**Exercise aim:**
Filter the material below down to the lines with the word "fluorescence" and give those lines.

**Supplied records:**

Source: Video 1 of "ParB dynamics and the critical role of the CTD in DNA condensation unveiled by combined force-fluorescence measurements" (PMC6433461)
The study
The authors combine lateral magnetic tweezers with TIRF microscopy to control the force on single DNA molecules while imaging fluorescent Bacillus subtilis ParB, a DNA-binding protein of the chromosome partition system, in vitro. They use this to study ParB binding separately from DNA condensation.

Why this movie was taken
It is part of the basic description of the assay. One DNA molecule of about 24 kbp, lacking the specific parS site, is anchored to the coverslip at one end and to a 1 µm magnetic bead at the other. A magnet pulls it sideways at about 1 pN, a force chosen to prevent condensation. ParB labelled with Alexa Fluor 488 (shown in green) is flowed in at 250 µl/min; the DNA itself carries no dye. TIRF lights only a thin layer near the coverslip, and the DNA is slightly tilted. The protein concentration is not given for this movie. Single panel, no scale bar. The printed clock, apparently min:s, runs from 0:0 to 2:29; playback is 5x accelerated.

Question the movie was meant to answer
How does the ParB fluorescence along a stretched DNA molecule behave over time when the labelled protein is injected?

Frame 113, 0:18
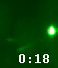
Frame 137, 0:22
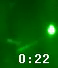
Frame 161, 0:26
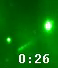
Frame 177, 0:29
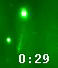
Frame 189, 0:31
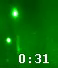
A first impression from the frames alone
A loose ParB-coated DNA collapses onto its fixed end while the pulled DNA next to it stays extended. Frames: the neighbouring streak is present at 0:21–0:22 and is a compact bright spot at its upstream end by 0:25. The earlier notes place the collapse at 0:22–0:23 with at least a threefold gain in signal. The beaded line stays straight in the same solution, and the bead is still almost fully deflected by flow. Established: ParB bridging condenses DNA at low force. Inference: this is an accidental side-by-side control, with the same ParB and the same second but different tension, on DNA that presumably also lacks parS. The neighbour had been coated for several seconds before it collapsed, which suggests that collapse needs a threshold occupancy.

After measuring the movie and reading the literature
Beadless DNA balls up beside a stretched one
As a DNA-bridging bacterial protein washes in, one strand (presumably DNA) with no visible bead shrinks in about a second to a bright dot at its fixed end, while the strand beside it, held by a magnetic bead, stays at full length; this single event matches published experiments on DNA stretched by flow.

What could not be tested comes first. This is one event on one strand, with no uncoated DNA and no bridging-defective ParB under the same flow. None of the five other movies opened repeats it, and none contains a free strand that can be followed before it becomes a spot. The event is seen; its cause is inferred.

Bacillus subtilis ParB bridges DNA, and tension opposes this. The movie holds two strands in the same ParB solution. One is pulled by a magnetic bead. The other has a fixed end and no visible bead and lies along the flow.

The collapse is real. The second strand is visible from about 0:15. Its visible tip is at x=20-21 up to frame 137, then 17, 12 and 11 in frames 139, 141 and 143, about one second. It ends as a spot at the fixed end and stays to the end of the movie. The peak grows about four-fold and the summed signal about 1.8-fold; four control boxes gain far less. The reader's 'threefold' is a peak figure. The beaded strand keeps its length throughout, and its bead does not move between frames 137 and 143; the first swing towards the magnet is at 147. This argues against recoil after a flow drop.

The best explanation is known compaction of flow-stretched DNA by ParB bridging (about 80%). Drag tension vanishes towards a free end. A bright distal blob in 3 of 25 kept frames, well above controls, may be early compaction at the tip. If so, the delay before visible retraction does not show a threshold occupancy; protein was also still rising. Against a simple match, the visible retraction looks faster than the published 0.51 µm/s, at a lower concentration, on my rough length scale. Surface sticking, which the authors invoke for anchor dots, is the main rival and may hold the spot down afterwards. The spot fades while the tether does not, but another fixed spot fades too, so I draw nothing from it.

The source passages read do not mention this strand, but they state that stretch-flow condensation is restricted to the free end, and Fig. 5A contrasts 1 pN with 0.2 pN. PMC4786781 describes the same sequence on bead-free DNA with a mutant control. PMC5831119 says flow could not prevent condensation while lateral tweezers can. What is left as new is only the side-by-side view, n = 1.

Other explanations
1. Non-specific sticking of ParB-DNA to glass at the anchor, the authors' reading of anchor dots. For: the spot is immobile and fades, 6451 to 3645 units, while the beaded tether does not. Against: pulling a whole strand in against flow needs a retracting force. Sticking may follow compaction. As the sole cause about 10%.
2. Elastic recoil from a flow drop, or loss of an unseen bead or second attachment. Against a flow drop: bead unchanged in frames 137-143. Loss of an attachment is not tested, but with flow on it should leave a stretched strand. About 5%.
3. Strand leaving the evanescent field, or a landing particle. Against: progressive tip retraction with a gain in sum beyond four control boxes. About 4%.
4. Splice, clipping or focus artefact. Against: intermediate frames exist and the adjacent strand is unchanged. About 1%.

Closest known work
Nearest: PMC4786781 (opened): singly tethered 20-kb flow-stretched DNA with wild-type B. subtilis Spo0J/ParB; intensity rises, then after a lag the DNA compacts to the tether point; bridging-defective R82A binds but does not compact; tension gradient estimated. Same protein, geometry, order of events and end state. Differs: Cy3-labelled DNA, 100 nM. Left as new: only that a magnet-held strand is in the same field, with n = 1.
PMC5831119 (opened): same method; says flow could not prevent ParB condensation, calls condensation from the DNA end flow-induced, and says lateral tweezers prevent it. This already states both halves of the contrast.
PMC4333373 (opened): cooperative non-specific binding (Hill about 4) and condensation against a low force.
PMC10681803 (opened): abrupt, switch-like condensation at a critical ParB level, but CTP- and parS-dependent.
PMC10626269 (opened): commentary on flow-stretch compaction by ParB.
PMC4052768, Graham 2014: tried, not in the open collection, known here only through citing papers.

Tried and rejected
Slow ParB exchange in the condensed spot, suggested by its fading: dropped. A second faint fixed spot in the same movie fades at least as much, 51 to 14 units, so fading is not special to the collapsed strand.
Flow-drop recoil: bead unmoved during the collapse.
Threefold total gain: about 1.8-fold total, about 4-fold peak.
Background drift as the cause of the gain: four controls, -72 to 576 against 2590.
My first bead centroid was contaminated by other bright pixels including the clock and was replaced in a check. My tether-intensity trace in a check goes negative early and is not used.
Video 7's right-hand streak: faint, stationary, no bead identified, not interpretable. Video 5 fixed spots as re-collapsing strands: no extended state seen.

**Output for this task:**
Source: Video 1 of "ParB dynamics and the critical role of the CTD in DNA condensation unveiled by combined force-fluorescence measurements" (PMC6433461)
How does the ParB fluorescence along a stretched DNA molecule behave over time when the labelled protein is injected?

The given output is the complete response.